Por eso me parece positivo que los procesos internos incorporen filtros más amplios. Ya no se trata solamente de medir quién es más popular, sino también de revisar la integridad de los perfiles, sus antecedentes, su conducta y la confianza que generan en la sociedad. Al final, un liderazgo no se construye con discursos, sino con una historia de vida.
Quien aspira a representar a la ciudadanía debe entender que el cargo nunca puede convertirse en un objetivo personal. Los puestos públicos son una responsabilidad temporal que solo tienen sentido cuando sirven para transformar la vida de las personas. La política pierde su esencia cuando se convierte en una disputa de intereses o de ambiciones individuales y recupera su grandeza cuando vuelve a poner en el centro a la gente.
Las campañas, además, son un permanente ejercicio de aprendizaje. Uno aprende de los aciertos, pero también de los errores; aprende de quienes coinciden con nuestras ideas y de quienes piensan diferente. Escuchar con respeto nunca debilita a un liderazgo; por el contrario, lo fortalece. Ningún gobernante, por preparado que esté, puede conocer todas las respuestas si antes no conoce las preguntas que se hacen los ciudadanos.
En campaña no se puede ser selectivo, al menos yo jalaba a todos sin importarme su filiación o corriente política a la que pertenecieran.

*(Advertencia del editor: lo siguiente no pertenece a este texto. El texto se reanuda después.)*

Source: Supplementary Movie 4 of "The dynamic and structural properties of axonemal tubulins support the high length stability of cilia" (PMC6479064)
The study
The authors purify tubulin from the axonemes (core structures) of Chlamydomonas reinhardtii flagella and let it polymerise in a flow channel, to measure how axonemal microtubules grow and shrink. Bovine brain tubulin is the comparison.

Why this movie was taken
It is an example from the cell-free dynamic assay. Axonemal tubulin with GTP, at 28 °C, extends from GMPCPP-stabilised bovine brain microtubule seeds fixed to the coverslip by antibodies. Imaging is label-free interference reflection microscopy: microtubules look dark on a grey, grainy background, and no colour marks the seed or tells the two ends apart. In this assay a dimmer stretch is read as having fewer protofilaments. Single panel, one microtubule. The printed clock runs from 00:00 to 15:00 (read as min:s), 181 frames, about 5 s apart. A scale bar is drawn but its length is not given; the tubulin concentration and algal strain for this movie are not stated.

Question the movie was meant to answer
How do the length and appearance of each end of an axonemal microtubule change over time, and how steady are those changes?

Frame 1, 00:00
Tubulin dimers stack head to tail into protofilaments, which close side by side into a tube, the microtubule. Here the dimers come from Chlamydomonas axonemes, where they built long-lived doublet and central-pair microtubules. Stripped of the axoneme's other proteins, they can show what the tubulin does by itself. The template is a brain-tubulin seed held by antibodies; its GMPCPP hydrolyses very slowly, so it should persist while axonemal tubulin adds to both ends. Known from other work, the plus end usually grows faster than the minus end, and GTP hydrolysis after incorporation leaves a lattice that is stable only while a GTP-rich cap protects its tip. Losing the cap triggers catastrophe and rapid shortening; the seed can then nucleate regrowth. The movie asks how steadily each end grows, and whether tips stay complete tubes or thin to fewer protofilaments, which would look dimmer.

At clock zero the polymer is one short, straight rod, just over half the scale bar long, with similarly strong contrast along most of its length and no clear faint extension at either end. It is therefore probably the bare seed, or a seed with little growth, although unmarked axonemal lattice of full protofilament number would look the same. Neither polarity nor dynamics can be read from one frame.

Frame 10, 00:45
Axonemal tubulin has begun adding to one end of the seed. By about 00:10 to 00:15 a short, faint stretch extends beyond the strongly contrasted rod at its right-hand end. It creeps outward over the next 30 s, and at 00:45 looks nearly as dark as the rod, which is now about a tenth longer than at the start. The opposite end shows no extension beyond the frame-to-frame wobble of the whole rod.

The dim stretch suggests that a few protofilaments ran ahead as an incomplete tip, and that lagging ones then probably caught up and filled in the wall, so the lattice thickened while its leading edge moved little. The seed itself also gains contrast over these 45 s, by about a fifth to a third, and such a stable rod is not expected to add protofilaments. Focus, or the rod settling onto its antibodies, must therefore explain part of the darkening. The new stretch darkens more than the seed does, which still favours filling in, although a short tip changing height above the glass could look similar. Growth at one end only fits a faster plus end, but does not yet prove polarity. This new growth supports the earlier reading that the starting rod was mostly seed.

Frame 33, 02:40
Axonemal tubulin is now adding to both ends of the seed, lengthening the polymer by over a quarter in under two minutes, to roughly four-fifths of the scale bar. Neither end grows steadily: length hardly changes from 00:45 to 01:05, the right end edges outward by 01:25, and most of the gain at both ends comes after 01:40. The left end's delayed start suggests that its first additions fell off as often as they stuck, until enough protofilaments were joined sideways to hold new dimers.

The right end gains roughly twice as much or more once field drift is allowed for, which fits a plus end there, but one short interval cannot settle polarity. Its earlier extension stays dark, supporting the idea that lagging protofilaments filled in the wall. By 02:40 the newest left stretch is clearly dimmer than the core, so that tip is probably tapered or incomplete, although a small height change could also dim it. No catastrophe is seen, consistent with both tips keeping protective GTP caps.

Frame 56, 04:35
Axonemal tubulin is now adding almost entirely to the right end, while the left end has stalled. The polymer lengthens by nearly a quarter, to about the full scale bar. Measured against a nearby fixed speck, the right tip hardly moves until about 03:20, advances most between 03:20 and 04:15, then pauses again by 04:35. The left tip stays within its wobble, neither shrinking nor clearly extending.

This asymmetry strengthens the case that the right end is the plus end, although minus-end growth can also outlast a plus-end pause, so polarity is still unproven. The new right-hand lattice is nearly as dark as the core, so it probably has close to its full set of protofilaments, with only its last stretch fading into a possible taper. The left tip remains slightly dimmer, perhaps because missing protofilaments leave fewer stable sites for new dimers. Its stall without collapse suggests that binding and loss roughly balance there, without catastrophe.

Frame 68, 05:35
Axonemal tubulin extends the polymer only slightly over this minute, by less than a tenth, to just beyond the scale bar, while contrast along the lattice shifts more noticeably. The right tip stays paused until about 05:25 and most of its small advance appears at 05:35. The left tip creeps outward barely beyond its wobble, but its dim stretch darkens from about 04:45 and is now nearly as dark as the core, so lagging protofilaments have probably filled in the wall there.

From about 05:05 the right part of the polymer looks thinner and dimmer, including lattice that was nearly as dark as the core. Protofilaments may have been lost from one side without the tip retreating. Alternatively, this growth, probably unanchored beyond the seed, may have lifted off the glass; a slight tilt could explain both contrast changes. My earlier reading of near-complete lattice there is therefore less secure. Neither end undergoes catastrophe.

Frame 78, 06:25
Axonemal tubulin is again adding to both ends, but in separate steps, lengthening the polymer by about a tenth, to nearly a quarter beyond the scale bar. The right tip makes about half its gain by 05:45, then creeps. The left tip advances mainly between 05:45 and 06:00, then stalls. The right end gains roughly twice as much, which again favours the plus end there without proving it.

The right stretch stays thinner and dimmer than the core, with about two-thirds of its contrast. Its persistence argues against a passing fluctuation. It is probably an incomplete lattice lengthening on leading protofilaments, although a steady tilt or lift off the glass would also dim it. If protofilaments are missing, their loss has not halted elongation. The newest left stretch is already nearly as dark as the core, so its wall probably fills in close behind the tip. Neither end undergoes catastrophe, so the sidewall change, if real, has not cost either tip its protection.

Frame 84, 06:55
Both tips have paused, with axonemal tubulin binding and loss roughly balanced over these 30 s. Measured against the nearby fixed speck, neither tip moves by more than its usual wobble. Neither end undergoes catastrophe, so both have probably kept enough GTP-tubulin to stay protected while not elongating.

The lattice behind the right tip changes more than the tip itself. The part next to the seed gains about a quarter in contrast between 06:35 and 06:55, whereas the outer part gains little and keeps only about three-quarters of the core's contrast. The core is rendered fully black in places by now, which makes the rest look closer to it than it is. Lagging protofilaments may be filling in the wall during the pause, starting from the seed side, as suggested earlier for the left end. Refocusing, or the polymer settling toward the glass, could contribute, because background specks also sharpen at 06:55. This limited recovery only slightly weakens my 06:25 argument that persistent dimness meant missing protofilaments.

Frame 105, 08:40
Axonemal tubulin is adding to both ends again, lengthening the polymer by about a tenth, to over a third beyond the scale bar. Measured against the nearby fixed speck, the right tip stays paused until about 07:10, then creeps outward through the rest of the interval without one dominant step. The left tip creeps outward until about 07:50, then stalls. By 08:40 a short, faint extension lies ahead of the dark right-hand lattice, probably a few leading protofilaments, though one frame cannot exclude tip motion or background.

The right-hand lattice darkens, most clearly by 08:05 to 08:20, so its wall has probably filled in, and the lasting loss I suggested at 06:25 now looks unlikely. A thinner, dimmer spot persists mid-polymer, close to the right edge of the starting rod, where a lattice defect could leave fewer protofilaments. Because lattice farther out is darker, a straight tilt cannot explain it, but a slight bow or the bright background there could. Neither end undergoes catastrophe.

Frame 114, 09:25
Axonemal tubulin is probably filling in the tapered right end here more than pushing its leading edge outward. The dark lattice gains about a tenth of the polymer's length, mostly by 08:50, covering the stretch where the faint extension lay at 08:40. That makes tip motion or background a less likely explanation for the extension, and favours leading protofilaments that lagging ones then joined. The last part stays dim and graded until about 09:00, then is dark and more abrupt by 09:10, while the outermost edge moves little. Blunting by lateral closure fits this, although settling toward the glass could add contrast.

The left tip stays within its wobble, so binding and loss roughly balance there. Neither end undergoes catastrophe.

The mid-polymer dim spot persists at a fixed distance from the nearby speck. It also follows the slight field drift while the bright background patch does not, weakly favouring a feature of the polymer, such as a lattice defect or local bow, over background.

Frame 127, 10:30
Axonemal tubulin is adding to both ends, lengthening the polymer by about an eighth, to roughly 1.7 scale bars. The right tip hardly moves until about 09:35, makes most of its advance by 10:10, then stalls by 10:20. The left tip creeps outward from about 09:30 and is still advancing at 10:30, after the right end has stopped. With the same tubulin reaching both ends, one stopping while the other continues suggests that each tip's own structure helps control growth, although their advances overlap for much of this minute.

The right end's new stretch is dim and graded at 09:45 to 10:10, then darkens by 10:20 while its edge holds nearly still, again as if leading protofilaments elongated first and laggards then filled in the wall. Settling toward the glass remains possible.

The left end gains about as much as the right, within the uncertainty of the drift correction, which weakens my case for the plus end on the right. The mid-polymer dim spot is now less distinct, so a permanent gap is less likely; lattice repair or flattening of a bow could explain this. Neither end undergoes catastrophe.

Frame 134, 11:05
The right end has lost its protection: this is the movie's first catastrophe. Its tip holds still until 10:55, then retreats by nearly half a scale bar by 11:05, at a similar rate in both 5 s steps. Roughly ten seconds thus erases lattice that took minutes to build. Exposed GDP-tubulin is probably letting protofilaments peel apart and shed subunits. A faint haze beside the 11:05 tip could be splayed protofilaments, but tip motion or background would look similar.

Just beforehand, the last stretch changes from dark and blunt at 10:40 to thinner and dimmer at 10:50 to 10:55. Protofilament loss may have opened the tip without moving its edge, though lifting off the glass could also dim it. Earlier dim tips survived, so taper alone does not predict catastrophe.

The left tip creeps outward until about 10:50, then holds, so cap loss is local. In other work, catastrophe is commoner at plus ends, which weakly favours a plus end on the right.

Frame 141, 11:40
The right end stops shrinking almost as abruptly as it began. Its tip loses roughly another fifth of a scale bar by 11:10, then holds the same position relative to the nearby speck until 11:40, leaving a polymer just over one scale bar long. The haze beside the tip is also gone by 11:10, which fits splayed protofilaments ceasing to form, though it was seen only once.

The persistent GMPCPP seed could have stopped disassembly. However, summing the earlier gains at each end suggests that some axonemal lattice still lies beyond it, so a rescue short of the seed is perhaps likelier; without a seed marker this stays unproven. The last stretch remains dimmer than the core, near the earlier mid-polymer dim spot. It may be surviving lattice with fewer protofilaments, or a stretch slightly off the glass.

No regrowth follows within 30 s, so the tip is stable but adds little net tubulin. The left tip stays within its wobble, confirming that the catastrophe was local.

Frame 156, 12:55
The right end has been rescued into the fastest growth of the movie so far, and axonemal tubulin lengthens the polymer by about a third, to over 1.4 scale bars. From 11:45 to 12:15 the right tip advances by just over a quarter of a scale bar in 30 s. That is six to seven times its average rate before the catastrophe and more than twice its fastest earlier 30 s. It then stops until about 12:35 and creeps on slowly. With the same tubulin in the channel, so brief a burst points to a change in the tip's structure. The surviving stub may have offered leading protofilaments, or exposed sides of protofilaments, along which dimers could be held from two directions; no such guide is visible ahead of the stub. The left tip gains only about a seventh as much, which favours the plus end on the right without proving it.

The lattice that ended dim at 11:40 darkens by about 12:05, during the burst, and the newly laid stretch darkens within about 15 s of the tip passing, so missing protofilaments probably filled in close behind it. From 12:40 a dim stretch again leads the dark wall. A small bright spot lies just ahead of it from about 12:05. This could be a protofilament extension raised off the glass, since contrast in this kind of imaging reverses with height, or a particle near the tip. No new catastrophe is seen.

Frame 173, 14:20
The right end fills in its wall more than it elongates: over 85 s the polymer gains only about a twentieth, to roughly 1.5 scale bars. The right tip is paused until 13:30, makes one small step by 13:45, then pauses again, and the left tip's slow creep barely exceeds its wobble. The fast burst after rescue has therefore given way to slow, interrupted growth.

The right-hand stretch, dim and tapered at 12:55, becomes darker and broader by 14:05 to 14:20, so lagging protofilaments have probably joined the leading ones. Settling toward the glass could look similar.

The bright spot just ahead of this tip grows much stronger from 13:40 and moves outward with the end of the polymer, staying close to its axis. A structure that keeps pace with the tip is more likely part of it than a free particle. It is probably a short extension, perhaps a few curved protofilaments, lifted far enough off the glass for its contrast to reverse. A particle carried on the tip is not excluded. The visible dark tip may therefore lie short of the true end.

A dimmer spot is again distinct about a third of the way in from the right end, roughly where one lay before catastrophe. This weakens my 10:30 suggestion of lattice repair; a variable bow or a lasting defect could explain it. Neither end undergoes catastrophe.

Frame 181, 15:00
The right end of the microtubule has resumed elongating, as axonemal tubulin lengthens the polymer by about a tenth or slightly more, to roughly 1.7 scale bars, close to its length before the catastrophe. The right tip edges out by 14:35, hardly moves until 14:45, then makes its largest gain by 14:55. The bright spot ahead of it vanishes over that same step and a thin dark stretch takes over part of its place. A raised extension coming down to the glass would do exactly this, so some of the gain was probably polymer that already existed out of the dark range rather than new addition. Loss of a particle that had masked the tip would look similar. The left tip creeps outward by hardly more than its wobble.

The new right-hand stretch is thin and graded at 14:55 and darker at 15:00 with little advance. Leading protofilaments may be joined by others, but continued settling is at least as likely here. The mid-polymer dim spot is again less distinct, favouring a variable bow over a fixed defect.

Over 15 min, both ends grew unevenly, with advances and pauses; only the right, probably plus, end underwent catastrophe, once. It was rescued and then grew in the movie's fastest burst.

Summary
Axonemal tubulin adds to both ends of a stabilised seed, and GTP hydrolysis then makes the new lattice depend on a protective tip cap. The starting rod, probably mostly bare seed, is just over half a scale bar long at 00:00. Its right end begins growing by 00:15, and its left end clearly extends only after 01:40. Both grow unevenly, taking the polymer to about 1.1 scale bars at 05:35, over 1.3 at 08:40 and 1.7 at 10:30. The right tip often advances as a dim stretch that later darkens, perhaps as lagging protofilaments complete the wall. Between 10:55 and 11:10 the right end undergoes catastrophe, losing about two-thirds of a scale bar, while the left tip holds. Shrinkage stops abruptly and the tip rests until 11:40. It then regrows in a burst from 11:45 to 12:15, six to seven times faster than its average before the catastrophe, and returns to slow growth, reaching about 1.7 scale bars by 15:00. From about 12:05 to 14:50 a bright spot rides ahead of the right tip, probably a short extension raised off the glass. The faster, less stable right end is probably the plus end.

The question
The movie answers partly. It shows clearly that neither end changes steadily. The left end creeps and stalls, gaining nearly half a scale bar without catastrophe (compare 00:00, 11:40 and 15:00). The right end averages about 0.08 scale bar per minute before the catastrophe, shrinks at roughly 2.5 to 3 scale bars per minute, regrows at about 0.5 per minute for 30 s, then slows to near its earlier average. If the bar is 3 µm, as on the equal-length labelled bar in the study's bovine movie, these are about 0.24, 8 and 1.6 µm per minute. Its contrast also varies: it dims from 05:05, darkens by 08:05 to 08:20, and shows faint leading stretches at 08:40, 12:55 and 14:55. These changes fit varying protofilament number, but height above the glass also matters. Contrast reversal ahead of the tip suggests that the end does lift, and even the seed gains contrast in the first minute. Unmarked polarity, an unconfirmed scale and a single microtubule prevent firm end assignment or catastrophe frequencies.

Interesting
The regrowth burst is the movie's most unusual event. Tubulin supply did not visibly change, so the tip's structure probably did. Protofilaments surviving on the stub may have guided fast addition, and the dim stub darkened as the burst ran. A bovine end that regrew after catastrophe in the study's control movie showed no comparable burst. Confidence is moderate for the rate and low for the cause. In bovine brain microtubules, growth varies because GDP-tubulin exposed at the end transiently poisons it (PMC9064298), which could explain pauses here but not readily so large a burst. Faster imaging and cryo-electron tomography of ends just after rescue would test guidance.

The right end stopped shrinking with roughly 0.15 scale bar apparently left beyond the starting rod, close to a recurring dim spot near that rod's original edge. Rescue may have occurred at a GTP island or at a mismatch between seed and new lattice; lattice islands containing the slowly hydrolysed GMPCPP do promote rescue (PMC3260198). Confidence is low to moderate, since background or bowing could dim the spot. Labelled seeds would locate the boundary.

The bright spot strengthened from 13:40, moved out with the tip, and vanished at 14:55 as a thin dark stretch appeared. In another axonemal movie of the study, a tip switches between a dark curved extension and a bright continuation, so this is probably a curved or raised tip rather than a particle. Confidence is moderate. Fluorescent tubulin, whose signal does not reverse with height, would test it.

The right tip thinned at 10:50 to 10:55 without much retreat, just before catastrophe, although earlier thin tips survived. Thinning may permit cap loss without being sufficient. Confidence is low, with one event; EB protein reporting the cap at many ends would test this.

Cuando pedía el voto lo hacía de manera personal y mirando siempre a los ojos a la persona, de esa manera nos conectábamos en nuestros sentimientos y aspiraciones.
Y siempre hablarles con la verdad: la gente no es tonta, sabe distinguir entre el político sincero y el demagogo. Lo que sale del corazón, llega al corazón
Al final, la política sigue siendo un ejercicio de cercanía humana. La humildad siempre abrirá más puertas que la soberbia; la verdad tendrá más fuerza que la descalificación; y el servicio a la gente siempre será el mejor argumento para pedir nuevamente su confianza.

Del anecdotario

Andábamos en campaña por la Costa Chica, la gente generosa, como siempre, nos ofreció una suculenta barbacoa acapoñanada, chilate con hojaldra y agua de jamaica.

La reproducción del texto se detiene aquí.